Moving on... the mailer class needs to inherit from ActionMailer's now-available ARMailer subclass instead of Base.
class PostOffice < ActionMailer::ARMailer ... end
Let's test sending some messages. Use your application to trigger the email delivery, then go into your console and look in the Emails table for your queued emails.
$ script/console Loading development environment (Rails 2.1.0) >> Email.all
If you see your email records, it worked properly!
The magic in the background
We've got our emails queued and ready to be sent, but they will not actually be delivered until we start using the ar_mailer executable ar_sendmail. We have two options for making this work: We can use the process in daemon mode so it runs constantly in the background, or we can call it on a recurring schedule by setting up a cron job.

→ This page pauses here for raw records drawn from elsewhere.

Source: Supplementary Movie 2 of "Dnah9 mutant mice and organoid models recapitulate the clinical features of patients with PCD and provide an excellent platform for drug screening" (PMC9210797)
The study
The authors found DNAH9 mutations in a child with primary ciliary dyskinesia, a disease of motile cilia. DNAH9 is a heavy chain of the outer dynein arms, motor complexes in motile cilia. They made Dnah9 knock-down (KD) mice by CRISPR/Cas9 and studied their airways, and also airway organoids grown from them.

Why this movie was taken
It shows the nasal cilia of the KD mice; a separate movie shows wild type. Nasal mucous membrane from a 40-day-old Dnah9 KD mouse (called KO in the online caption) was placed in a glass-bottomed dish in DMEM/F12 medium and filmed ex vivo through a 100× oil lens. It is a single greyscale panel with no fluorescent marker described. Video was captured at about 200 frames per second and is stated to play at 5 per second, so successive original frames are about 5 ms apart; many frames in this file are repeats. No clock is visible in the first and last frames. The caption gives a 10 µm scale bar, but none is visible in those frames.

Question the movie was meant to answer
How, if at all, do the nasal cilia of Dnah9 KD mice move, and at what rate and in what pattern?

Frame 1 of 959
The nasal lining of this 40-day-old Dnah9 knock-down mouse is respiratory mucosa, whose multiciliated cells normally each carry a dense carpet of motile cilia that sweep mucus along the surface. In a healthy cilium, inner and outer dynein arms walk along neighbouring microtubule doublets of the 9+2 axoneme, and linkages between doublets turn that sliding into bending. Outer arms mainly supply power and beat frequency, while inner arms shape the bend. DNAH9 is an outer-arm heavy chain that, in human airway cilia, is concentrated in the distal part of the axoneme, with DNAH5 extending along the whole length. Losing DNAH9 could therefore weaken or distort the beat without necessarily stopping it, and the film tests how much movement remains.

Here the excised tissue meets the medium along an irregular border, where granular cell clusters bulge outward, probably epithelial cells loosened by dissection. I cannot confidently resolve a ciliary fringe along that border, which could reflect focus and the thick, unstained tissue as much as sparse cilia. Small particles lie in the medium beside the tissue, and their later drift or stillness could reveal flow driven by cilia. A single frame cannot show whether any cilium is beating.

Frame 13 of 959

The problem I have with running the process as a daemon is that it can unexpectedly and randomly halt. This is not such a problem locally, as we'll likely be developing and testing our application and will know the process has stopped. We can then simply restart it. However, on a production server, we will likely not be monitoring the processes and therefore will usually only know it has stopped running when a client calls us, frustrated that their newsletter is not being sent.
I suggest running it as a daemon locally, but using a cron job on your production server.

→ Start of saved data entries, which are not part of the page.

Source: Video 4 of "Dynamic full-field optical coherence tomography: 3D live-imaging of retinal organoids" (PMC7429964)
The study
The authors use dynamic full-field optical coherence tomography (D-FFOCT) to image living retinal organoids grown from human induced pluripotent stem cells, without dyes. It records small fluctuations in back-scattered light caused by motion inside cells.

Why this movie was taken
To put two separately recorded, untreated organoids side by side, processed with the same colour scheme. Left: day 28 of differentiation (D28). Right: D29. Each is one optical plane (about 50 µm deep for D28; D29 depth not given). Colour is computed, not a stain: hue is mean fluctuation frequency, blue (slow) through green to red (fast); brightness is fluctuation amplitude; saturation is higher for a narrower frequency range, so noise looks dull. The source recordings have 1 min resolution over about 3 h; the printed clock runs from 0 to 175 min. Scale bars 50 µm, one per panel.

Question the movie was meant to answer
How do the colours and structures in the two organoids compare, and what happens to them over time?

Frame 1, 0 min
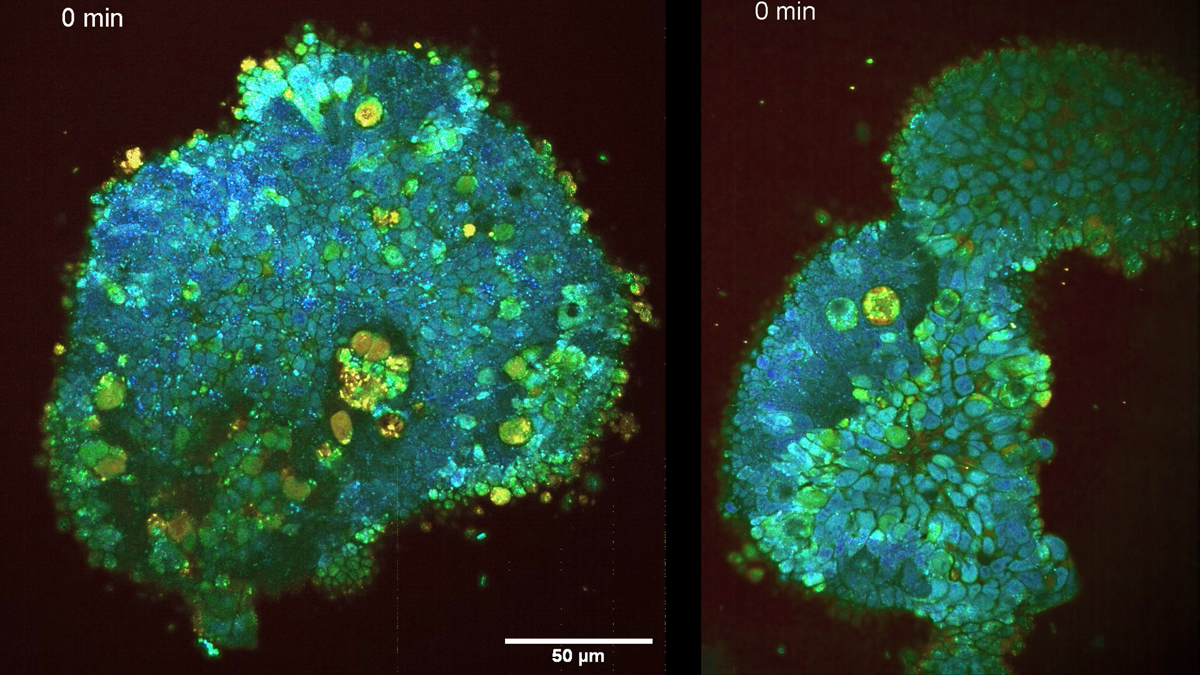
Two living retinal organoids, at D28 and D29, are being compared. At this age such tissue is known to hold mostly dividing retinal progenitors in a neuroepithelium, with the first neurons emerging. Nothing is stained: contrast comes from mitochondria, vesicles and other scatterers moved by motors, cytoskeleton and diffusion, so the map reports how fast and how strongly each cell's contents move. The movie asks whether these motion states and the tissue layout hold over three hours.

The D28 organoid is mostly a compact sheet of small, closely fitted cells with slow internal motion, sprinkled with bright, slow puncta, probably organelles. Scattered through it are rounded cells with faster motion. An inner cavity holds a cluster of swollen, grainy, fast-fluctuating bodies, probably dying cells or their debris, though motion alone cannot prove death. Similar round bodies fringe the surface, perhaps being shed.

The D29 organoid is more clearly regionalised. Elongated profiles, probably cell bodies or nuclei, radiate around a centre, suggesting a neuroepithelial rosette; beside them lies a finer-textured, slower territory containing two large round cells. A narrow neck leads to a lobe of packed ovals with weaker signal. With one plane from each, these differences cannot be assigned to one day of age.

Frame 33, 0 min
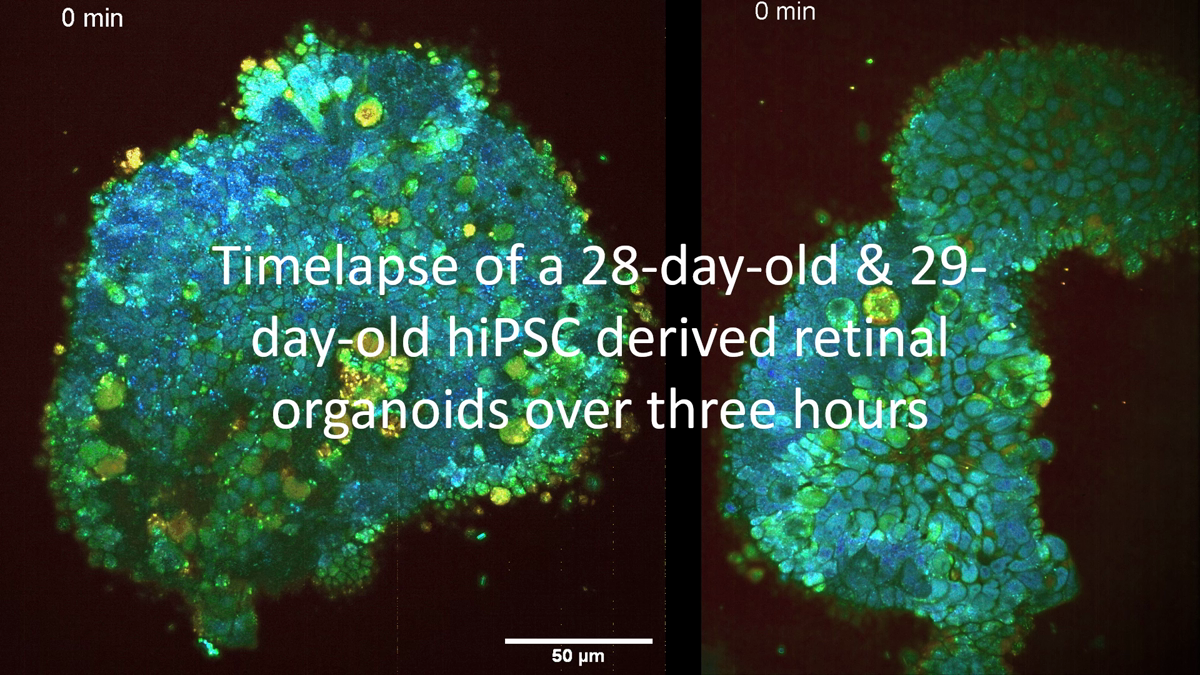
Neither organoid has changed, because no biological time has passed: both clocks stay at 0 min while a title appears over the same held image. The stillness therefore says nothing about whether the tissue is stable. The slow epithelium, the fast bodies in the D28 cavity and the probable D29 rosette are still a single starting state.

Even this held image reports motion, since each cell's frequency and amplitude come from rapid fluctuations of its organelles, far quicker than the minutes over which cells move, divide or die. A cell can thus be busy inside while staying in place. The coming three hours can test the slower level: whether the fast, rounded cells keep that state, fragment or leave, and whether the rosette-like cells keep their radial order. The title's three hours is short compared with weeks of differentiation, so changes in single cells are more likely than a change in overall tissue maturity.

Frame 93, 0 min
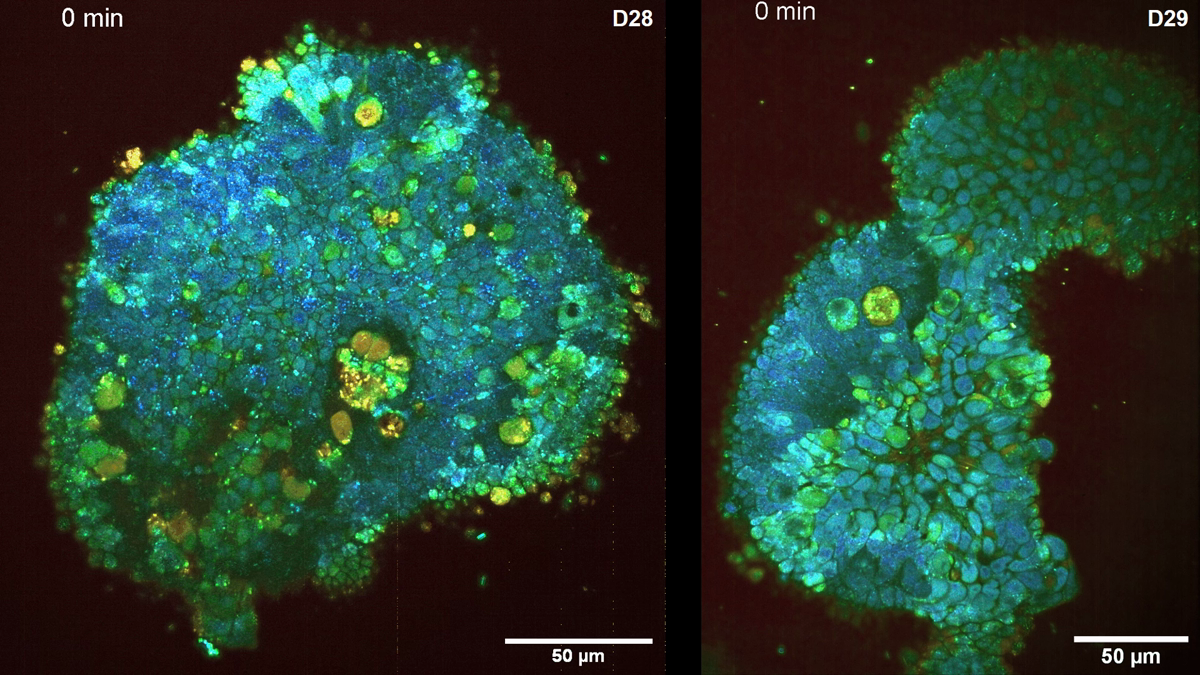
Neither organoid has changed: both clocks still read 0 min, and only the title has given way to the age labels. The unobstructed starting state does allow a fairer size comparison, because the two scale bars differ. The D29 panel is less magnified, yet its rosette-like cells look larger, so their oval profiles really are bigger, roughly 10 µm long against about 5 µm across for many D28 sheet cells. Retinal progenitors are known to be long and thin, so the D28 plane may cut them end-on and the D29 plane lengthwise; a true difference in cell size is also possible.

The two large round D29 cells, each about 15 µm wide, also differ inside. One has a quieter centre within an active rim, probably a nucleus surrounded by organelle-rich cytoplasm, as in a rounded but intact cell. Its neighbour is grainy and faster throughout, so it may be in mitosis or dying. Only its later fate could separate these.

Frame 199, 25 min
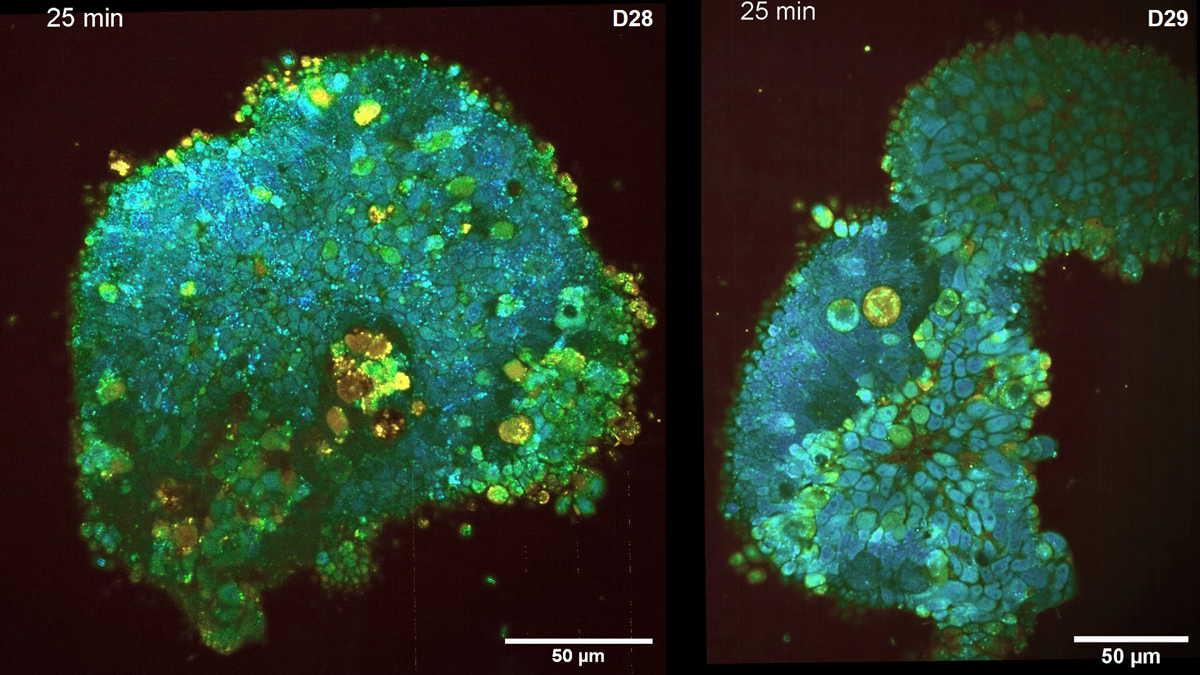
Both organoids keep their overall architecture for 25 minutes while individual cells and surface bodies change. In the D28 cavity, a smooth, fast-fluctuating round body replaces part of the grainy cluster by about 12 min and remains. Swelling of a dying cell could do this, but so could a body rolling into the plane. A rounded cell near the top loses its ringed look and becomes compact and strongly fluctuating, possibly as its contents condense.

The D28 sheet also loses some of its slowest signal, unevenly. Because its flank recedes by roughly 10 µm and the cell cluster at its top leaves view, a shift of tissue through the optical plane may explain much of this, rather than faster transport.

In D29 the rosette-like cells keep their radial order. The two large round cells also stay whole, the grainy one still faster, its neighbour now more evenly filled, so its "quiet nucleus" reading weakens. Bright oval bodies appear at the surface beside the neck from about 12 min, perhaps shed or rounding cells.

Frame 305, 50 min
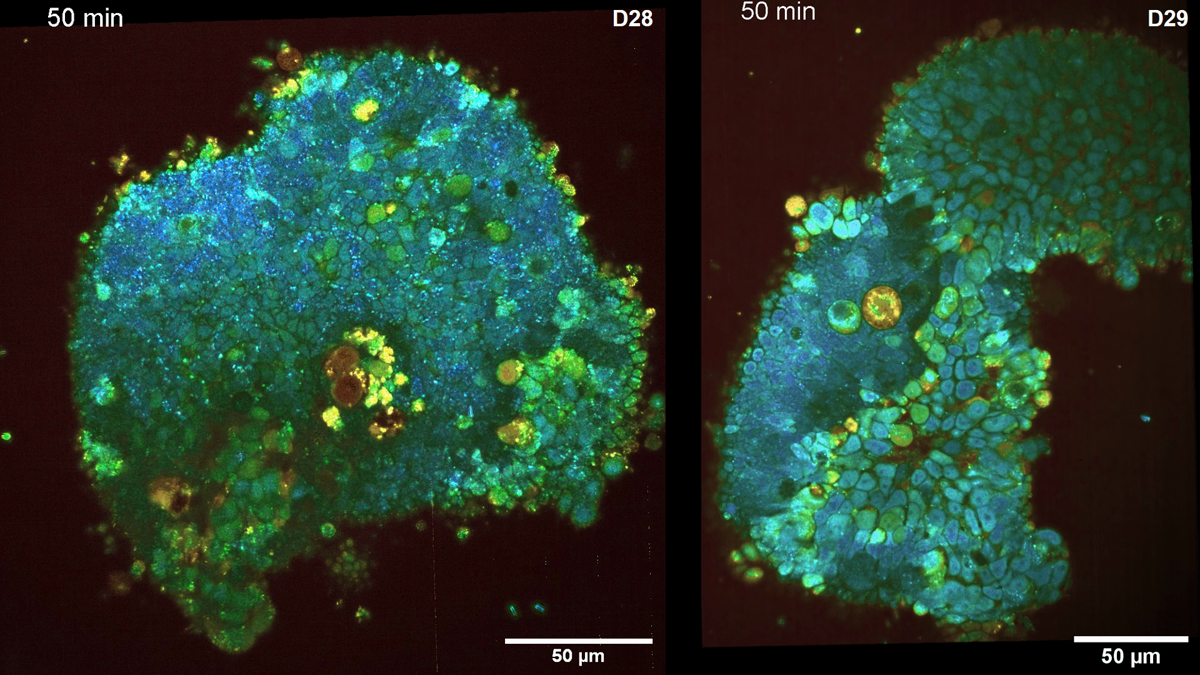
The D28 organoid keeps its central layout while its suspected dying cells change stage and its lower margin changes. Just below the cavity cluster, a smooth, swollen body becomes smaller, grainy and strongly fluctuating between about 33 and 40 min, as expected if a dying cell collapses and breaks up. Within the cluster, smooth, fast bodies persist on one side of bright, grainy fragments. In the sheet above, a grainy fast body gives way at about 37 to 43 min to a smooth, slower-moving cell with a small bright remnant beside it. Neighbouring progenitors are known to engulf dying cells, so clearance is possible, but a drift in depth could swap one cell for another.

Slow, smooth ovals now line the outer edge of the lower lobe opposite the left one, while a ball of small packed cells on the lower margin fades to a dim ghost. Both fit a local change in sectioning depth. The slow signal in the upper flank strengthens again, so its earlier loss was not lasting.

In D29 the radial pattern persists, though its profiles look rounder, perhaps cut at a different level. The outermost body beside the neck becomes round and faster, suggesting shedding. Both large cells remain whole; the slower one again shows an active rim, partly restoring the nucleus reading.

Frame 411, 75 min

Running ar_sendmail in daemon mode
This command is pretty simple. All we do is run the ar_sendmail command from our terminal. To get a list of all the arguments you can pass to it, simply run ar_sendmail -h. For development purposes right now, I'm going to just have ar_sendmail one a single time, so we can test that everything is configured properly.
First, we can check out our email queue with this:
We will be shown a list of emails in our database that are ready to be sent. If you see emails in there, great! That means that ar_sendmail is properly querying our database. Now let's run it:
The arguments instruct it to run one time only (-o), and to be verbose about what it is doing (-v). If all goes well, you should see some emails appearing in your inbox! If you want it to run on a recurring basis on your development machine, set it to run in daemon mode and give it parameters to tell it how many to send in each burst, and how often. This, for example, will send 20 emails every 5 minutes:
ar_sendmail -d --batch-size 20 --delay 300
Running as a cron job on your production server
When we run ar_sendmail on our production server, we need to be a bit more specific in our command, to ensure that the proper application path and environment is used. As explained before, I prefer to run a cron job that commands ar_sendmail to run a single time, on a recurring basis. For our host, we are limited to 250 emails an hour. So, I will setup the cron job to run at 5 minute intervals. This means we can send 20 emails every 5 minutes, giving us the safe number of sending 240 per hour.
Here's my entry in my production server's crontab:
*/5 * * * * /usr/local/bin/ruby /usr/local/bin/ar_sendmail -o --batch-size 20 --chdir /home/myusername/myapplication --environment production
If you've read my cron job post, you'll understand this command pretty easily.
That's it, we're up and rolling with queued emails. But for some extra credit, a few neat things that I like to do is provide a section for the website administrator to manage their email queue. I let them see:
- A list of all emails that are in the queue
- A time estimate of how long it will take the remaining emails to be sent (we know how many we send an hour, so this is cake!)
- The ability to delete a single email from the queue
- The ability to clear the entire queue in case they mistakenly sent something and then realized there was a huge typo in the subject line
This kind of flexibility is easy to add and your customers will appreciate it!